Dataset entries:
# # # # #

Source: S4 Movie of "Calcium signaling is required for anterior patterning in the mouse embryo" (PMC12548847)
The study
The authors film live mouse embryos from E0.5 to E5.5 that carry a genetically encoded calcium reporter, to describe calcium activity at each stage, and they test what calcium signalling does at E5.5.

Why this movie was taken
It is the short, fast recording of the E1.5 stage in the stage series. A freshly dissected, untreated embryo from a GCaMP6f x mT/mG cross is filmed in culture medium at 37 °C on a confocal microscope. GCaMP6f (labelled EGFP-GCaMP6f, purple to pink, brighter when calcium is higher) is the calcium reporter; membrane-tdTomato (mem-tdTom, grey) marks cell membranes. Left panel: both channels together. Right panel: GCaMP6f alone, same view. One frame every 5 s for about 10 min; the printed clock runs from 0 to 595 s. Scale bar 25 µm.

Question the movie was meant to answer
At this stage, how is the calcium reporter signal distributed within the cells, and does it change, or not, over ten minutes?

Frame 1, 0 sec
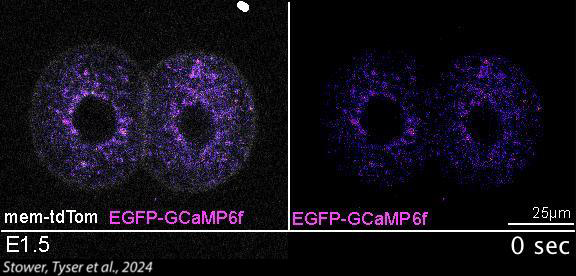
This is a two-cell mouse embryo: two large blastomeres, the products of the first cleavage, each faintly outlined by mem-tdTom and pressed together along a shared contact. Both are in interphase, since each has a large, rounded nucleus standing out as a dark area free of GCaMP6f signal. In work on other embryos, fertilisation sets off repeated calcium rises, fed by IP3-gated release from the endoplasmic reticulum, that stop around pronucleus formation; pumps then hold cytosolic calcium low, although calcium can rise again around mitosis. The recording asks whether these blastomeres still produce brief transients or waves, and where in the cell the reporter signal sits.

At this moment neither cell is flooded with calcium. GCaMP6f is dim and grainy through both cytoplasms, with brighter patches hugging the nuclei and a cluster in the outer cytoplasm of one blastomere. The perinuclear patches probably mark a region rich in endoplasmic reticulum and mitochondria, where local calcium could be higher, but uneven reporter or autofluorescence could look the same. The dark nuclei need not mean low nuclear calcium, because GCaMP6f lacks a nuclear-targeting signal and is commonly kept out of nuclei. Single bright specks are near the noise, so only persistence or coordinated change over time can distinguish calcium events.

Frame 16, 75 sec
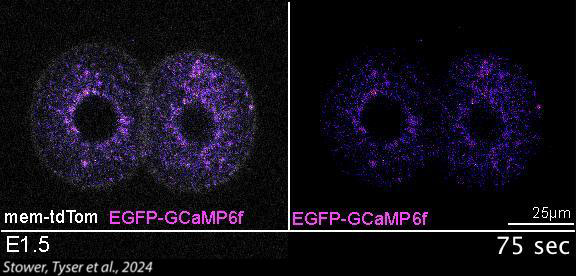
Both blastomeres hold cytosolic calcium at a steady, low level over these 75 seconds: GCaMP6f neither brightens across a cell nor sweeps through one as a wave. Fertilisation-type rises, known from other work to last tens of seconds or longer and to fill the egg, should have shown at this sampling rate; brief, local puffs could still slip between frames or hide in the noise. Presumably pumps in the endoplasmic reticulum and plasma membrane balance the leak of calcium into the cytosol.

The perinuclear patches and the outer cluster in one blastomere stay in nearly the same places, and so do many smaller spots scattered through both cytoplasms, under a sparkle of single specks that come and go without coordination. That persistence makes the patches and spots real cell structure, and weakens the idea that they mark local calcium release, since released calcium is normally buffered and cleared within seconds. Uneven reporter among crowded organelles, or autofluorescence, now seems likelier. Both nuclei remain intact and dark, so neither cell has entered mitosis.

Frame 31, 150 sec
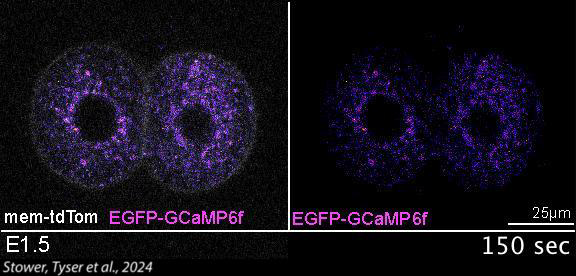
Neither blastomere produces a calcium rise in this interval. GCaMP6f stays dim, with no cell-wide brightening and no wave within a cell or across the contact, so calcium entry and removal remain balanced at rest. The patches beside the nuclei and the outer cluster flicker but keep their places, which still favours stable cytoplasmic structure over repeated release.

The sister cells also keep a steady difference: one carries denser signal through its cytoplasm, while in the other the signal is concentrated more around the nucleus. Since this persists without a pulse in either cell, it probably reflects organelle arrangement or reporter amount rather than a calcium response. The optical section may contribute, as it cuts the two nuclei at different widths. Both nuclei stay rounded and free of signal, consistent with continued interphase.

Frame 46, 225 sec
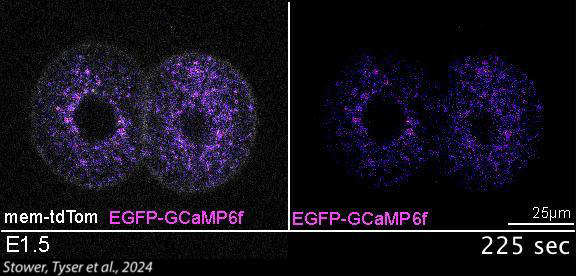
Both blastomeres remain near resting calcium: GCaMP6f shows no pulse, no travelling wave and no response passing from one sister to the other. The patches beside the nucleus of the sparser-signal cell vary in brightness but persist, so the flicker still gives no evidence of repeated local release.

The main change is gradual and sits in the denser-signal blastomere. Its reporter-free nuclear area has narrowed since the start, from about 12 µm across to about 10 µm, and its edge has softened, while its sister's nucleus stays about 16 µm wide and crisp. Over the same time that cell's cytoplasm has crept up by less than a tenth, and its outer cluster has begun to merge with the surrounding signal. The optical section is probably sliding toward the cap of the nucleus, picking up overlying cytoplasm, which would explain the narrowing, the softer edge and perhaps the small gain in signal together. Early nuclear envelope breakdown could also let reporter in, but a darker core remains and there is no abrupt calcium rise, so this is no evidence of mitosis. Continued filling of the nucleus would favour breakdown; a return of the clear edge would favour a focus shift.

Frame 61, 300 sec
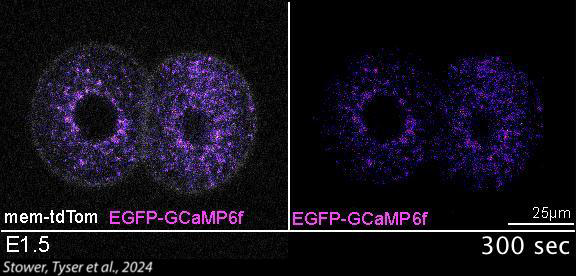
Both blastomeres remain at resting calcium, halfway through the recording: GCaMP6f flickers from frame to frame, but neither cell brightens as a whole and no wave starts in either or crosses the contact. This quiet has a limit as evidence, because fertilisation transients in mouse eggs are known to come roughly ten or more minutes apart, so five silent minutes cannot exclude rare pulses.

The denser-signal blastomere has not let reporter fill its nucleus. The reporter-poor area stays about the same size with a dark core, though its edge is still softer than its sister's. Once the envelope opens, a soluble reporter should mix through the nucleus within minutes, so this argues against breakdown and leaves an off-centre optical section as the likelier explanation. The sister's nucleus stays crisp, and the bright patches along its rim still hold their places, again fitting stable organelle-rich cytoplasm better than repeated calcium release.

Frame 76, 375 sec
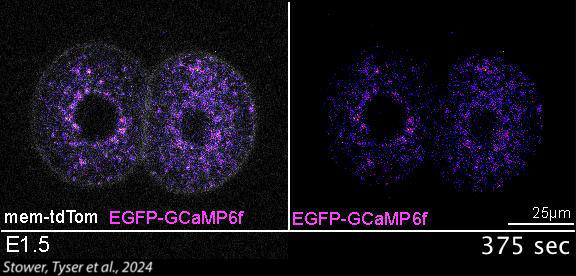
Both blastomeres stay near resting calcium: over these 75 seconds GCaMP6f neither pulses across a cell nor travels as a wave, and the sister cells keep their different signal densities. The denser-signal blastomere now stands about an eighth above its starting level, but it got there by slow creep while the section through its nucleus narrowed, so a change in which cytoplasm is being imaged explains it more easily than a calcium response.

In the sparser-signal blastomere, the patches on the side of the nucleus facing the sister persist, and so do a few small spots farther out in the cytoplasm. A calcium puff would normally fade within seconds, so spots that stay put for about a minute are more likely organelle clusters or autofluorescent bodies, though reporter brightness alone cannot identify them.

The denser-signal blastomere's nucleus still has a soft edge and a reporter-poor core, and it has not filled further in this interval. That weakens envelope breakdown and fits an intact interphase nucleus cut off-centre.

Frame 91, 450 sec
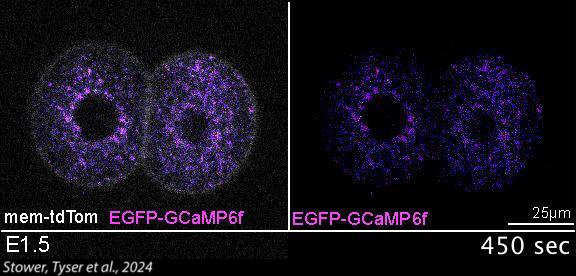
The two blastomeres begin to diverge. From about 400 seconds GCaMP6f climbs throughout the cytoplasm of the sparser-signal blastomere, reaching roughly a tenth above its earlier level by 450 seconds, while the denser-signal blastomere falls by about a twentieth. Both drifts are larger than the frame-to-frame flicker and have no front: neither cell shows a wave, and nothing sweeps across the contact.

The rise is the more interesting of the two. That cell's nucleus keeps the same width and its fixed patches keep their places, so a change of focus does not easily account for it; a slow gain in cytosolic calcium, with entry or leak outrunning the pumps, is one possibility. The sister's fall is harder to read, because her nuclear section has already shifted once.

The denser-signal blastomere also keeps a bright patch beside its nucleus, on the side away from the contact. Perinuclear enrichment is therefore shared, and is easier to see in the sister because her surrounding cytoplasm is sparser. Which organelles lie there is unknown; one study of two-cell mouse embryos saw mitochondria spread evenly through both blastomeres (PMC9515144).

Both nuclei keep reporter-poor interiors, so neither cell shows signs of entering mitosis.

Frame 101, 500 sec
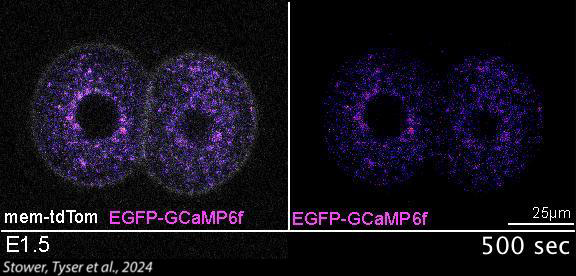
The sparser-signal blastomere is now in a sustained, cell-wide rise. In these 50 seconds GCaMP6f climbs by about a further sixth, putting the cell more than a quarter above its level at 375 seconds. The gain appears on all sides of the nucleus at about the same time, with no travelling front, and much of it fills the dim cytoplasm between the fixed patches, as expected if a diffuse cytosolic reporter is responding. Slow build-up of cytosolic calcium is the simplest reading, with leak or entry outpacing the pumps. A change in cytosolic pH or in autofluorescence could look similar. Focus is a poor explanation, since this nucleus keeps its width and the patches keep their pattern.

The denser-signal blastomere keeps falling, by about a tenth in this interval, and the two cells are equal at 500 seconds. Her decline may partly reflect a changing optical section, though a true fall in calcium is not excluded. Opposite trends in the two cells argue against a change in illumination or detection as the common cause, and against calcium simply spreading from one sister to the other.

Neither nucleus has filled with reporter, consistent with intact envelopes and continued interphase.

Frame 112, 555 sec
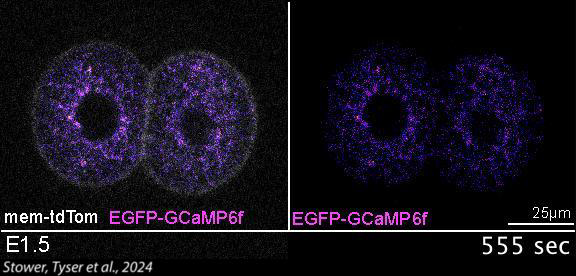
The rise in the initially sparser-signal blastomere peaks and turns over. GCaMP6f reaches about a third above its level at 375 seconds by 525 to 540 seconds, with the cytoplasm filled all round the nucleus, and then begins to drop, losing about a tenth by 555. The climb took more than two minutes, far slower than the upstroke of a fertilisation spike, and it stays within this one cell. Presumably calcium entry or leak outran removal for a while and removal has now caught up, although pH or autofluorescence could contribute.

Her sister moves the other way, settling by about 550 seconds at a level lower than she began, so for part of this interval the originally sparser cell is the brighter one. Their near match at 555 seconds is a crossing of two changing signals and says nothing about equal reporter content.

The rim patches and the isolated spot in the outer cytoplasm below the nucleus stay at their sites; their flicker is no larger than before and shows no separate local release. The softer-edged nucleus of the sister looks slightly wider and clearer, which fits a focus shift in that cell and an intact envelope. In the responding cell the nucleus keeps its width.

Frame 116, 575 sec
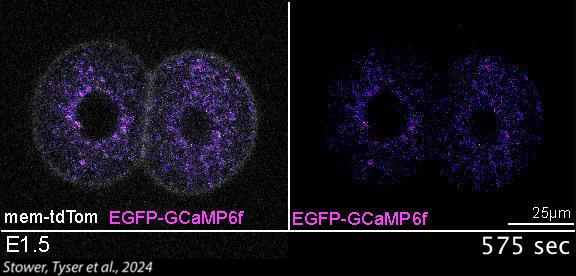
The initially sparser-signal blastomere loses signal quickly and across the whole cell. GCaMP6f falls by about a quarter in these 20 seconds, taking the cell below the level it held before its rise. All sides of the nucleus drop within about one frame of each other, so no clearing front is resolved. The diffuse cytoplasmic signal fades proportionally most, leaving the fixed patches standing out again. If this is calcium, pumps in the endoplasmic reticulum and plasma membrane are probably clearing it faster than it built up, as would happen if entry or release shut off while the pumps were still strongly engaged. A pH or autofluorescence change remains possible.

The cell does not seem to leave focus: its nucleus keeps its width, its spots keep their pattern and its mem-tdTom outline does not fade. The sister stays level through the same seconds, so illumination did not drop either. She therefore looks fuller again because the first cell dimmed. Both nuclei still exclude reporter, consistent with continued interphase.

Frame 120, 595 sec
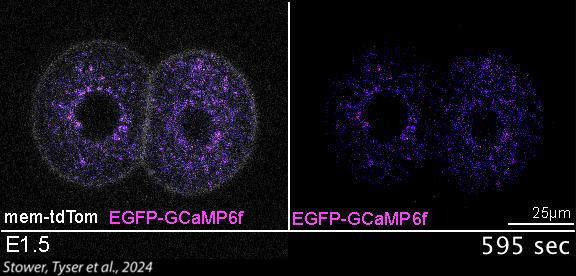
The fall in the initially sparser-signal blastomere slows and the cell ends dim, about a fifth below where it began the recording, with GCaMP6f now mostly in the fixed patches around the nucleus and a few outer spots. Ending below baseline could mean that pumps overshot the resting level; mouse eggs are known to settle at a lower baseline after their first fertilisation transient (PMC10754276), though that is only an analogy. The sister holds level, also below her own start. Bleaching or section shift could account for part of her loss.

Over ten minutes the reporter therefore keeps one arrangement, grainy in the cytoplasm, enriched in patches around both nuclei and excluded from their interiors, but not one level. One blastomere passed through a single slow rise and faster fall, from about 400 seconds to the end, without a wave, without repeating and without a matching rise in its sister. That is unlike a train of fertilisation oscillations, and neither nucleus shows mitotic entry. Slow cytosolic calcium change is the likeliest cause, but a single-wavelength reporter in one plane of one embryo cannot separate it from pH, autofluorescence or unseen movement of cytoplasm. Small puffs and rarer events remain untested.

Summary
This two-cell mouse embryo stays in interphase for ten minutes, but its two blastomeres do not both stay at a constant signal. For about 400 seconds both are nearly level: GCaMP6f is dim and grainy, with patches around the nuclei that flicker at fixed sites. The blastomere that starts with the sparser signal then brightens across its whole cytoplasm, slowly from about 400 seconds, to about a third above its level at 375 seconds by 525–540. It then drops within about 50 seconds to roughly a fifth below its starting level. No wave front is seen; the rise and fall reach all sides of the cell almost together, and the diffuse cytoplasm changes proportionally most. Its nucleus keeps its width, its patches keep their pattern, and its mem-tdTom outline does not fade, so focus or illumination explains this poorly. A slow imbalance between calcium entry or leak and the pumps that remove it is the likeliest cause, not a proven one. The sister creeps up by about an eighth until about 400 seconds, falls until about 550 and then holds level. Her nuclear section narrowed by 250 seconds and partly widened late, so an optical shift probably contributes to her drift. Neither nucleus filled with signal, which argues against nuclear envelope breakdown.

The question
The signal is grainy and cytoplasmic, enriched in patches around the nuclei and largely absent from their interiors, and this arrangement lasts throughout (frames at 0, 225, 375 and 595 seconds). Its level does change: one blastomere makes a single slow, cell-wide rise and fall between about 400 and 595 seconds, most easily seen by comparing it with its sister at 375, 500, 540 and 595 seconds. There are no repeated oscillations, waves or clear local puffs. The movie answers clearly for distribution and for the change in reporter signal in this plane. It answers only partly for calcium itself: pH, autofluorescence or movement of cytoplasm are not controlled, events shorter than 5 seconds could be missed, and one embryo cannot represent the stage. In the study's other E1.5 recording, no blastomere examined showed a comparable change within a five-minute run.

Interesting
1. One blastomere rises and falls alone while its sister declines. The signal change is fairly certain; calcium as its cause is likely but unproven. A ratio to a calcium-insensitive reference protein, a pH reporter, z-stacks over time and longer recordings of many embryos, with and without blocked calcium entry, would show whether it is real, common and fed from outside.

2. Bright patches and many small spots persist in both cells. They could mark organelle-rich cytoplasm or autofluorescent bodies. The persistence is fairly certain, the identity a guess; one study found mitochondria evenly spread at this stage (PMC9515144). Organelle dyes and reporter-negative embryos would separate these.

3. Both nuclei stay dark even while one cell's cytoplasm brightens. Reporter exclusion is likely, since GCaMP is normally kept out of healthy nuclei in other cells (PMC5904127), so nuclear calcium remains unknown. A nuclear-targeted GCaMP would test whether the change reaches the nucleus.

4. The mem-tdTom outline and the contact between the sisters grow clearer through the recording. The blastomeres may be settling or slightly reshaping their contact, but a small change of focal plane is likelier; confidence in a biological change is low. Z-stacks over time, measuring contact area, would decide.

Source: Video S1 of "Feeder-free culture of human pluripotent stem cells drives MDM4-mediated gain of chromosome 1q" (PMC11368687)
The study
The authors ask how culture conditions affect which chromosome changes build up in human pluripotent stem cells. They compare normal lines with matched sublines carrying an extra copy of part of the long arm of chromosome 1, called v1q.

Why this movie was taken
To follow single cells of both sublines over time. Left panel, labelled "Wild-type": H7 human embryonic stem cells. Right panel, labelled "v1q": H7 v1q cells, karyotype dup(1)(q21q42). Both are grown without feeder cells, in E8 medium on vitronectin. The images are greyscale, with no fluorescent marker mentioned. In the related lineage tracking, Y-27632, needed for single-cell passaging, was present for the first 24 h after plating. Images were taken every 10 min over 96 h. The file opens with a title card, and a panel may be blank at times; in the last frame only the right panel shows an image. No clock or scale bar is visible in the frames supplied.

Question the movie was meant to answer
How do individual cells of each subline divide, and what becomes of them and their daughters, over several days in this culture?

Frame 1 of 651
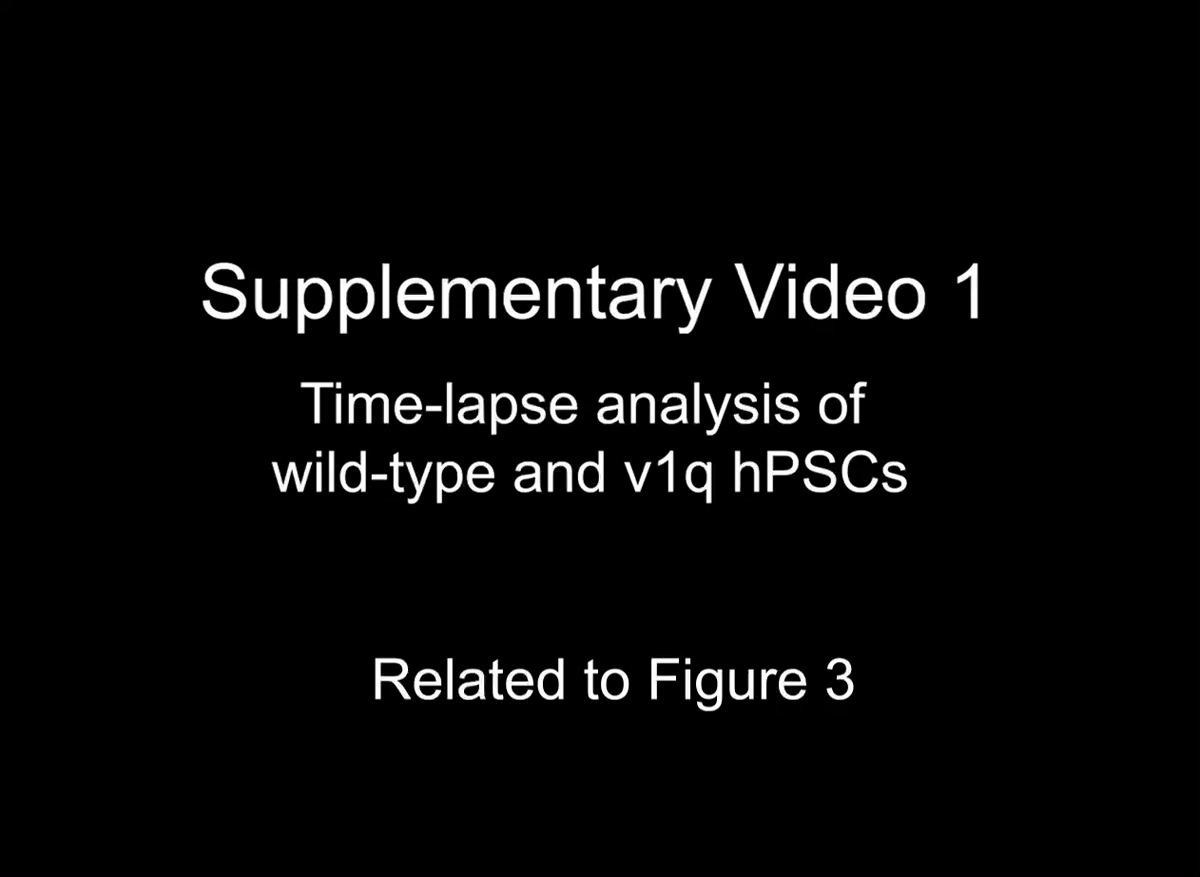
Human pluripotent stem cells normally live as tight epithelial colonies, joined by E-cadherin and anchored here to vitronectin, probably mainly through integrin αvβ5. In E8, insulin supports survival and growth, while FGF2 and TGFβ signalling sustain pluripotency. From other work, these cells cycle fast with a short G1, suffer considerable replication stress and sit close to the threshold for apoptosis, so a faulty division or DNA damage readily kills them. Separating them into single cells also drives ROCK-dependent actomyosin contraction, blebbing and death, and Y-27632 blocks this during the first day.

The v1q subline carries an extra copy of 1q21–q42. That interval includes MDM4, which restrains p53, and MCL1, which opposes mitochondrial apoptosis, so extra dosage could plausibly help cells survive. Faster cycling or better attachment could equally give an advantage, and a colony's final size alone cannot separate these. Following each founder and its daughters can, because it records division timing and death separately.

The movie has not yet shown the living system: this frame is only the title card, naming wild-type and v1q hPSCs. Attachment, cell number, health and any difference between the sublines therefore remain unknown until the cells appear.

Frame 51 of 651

# # # # #

=== YOUR TASK ===
A single figure is required: how many lines above contain the word "unknown".

=== TASK OUTPUT ===
3